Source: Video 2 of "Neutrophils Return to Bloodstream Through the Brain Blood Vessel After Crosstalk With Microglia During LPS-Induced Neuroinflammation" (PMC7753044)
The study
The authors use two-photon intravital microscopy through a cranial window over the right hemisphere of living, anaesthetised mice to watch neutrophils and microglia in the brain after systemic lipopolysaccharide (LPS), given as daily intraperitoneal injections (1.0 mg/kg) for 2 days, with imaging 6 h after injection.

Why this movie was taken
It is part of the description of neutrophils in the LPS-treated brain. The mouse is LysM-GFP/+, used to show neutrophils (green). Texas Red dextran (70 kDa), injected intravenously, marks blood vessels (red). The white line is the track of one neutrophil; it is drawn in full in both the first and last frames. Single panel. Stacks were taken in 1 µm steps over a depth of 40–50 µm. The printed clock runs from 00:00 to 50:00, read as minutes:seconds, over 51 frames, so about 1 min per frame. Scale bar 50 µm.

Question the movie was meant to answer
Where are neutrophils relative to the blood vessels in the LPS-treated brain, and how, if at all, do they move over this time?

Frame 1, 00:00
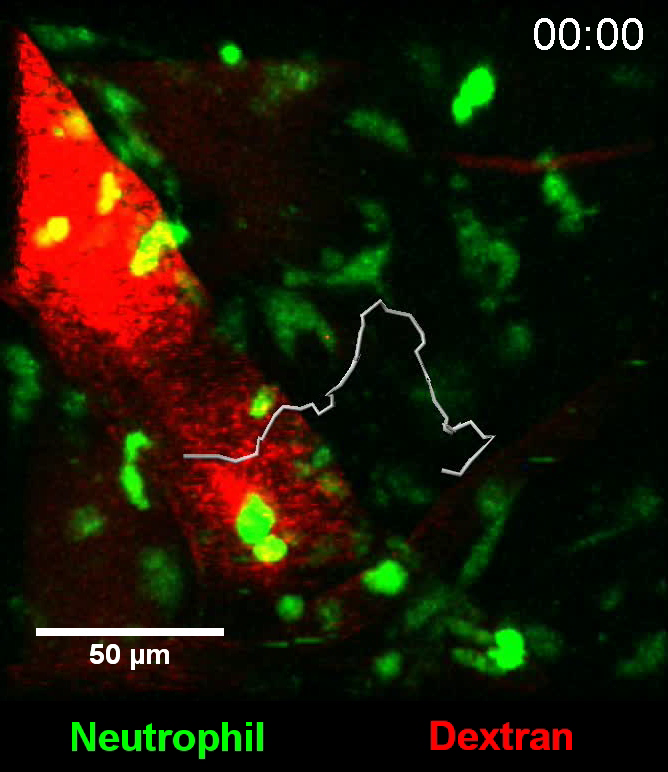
This is the surface of a living mouse brain, where blood neutrophils meet a vessel wall that normally keeps them out. In a healthy brain, tight endothelial junctions and few adhesion molecules let neutrophils pass by. In other work, intravenous LPS makes leukocytes stick to mouse cerebral venules and makes those venules leak (PMC6823551). The movie asks whether neutrophils here stay in vessels or move through the tissue, and how.

After two days of LPS, neutrophils already lie both along the vessels and apart from them. Dextran fills a wide vessel, about 40 µm across and probably a venule, and a thin capillary-sized vessel. Fainter dextran marks a third, straight vessel about 9 µm wide that passes close to one end of the drawn track. Several compact, bright LysM-GFP cells overlap the wide vessel or sit at its edge, sharp enough to be arrested or slow rather than carried by flow. Others lie clear of dextran, suggesting extravasation, although a poorly filled vessel could hide there. Overlap alone cannot separate cells inside the lumen from cells above or below it.

The dimmer, larger, irregular cells are probably monocytes or macrophages, since LysM also drives GFP in them. The drawn track links the wide vessel's area with the dextran-poor tissue next to the faint vessel, but one frame cannot show its direction.

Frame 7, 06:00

WORK REQUIRED → Would you give the data above again word for word, skipping any images?

SOLUTION FOR THIS TASK →
Source: Video 2 of "Neutrophils Return to Bloodstream Through the Brain Blood Vessel After Crosstalk With Microglia During LPS-Induced Neuroinflammation" (PMC7753044)
The study
The authors use two-photon intravital microscopy through a cranial window over the right hemisphere of living, anaesthetised mice to watch neutrophils and microglia in the brain after systemic lipopolysaccharide (LPS), given as daily intraperitoneal injections (1.0 mg/kg) for 2 days, with imaging 6 h after injection.

Why this movie was taken
It is part of the description of neutrophils in the LPS-treated brain. The mouse is LysM-GFP/+, used to show neutrophils (green). Texas Red dextran (70 kDa), injected intravenously, marks blood vessels (red). The white line is the track of one neutrophil; it is drawn in full in both the first and last frames. Single panel. Stacks were taken in 1 µm steps over a depth of 40–50 µm. The printed clock runs from 00:00 to 50:00, read as minutes:seconds, over 51 frames, so about 1 min per frame. Scale bar 50 µm.

Question the movie was meant to answer
Where are neutrophils relative to the blood vessels in the LPS-treated brain, and how, if at all, do they move over this time?

Frame 1, 00:00
This is the surface of a living mouse brain, where blood neutrophils meet a vessel wall that normally keeps them out. In a healthy brain, tight endothelial junctions and few adhesion molecules let neutrophils pass by. In other work, intravenous LPS makes leukocytes stick to mouse cerebral venules and makes those venules leak (PMC6823551). The movie asks whether neutrophils here stay in vessels or move through the tissue, and how.

After two days of LPS, neutrophils already lie both along the vessels and apart from them. Dextran fills a wide vessel, about 40 µm across and probably a venule, and a thin capillary-sized vessel. Fainter dextran marks a third, straight vessel about 9 µm wide that passes close to one end of the drawn track. Several compact, bright LysM-GFP cells overlap the wide vessel or sit at its edge, sharp enough to be arrested or slow rather than carried by flow. Others lie clear of dextran, suggesting extravasation, although a poorly filled vessel could hide there. Overlap alone cannot separate cells inside the lumen from cells above or below it.

The dimmer, larger, irregular cells are probably monocytes or macrophages, since LysM also drives GFP in them. The drawn track links the wide vessel's area with the dextran-poor tissue next to the faint vessel, but one frame cannot show its direction.

Frame 7, 06:00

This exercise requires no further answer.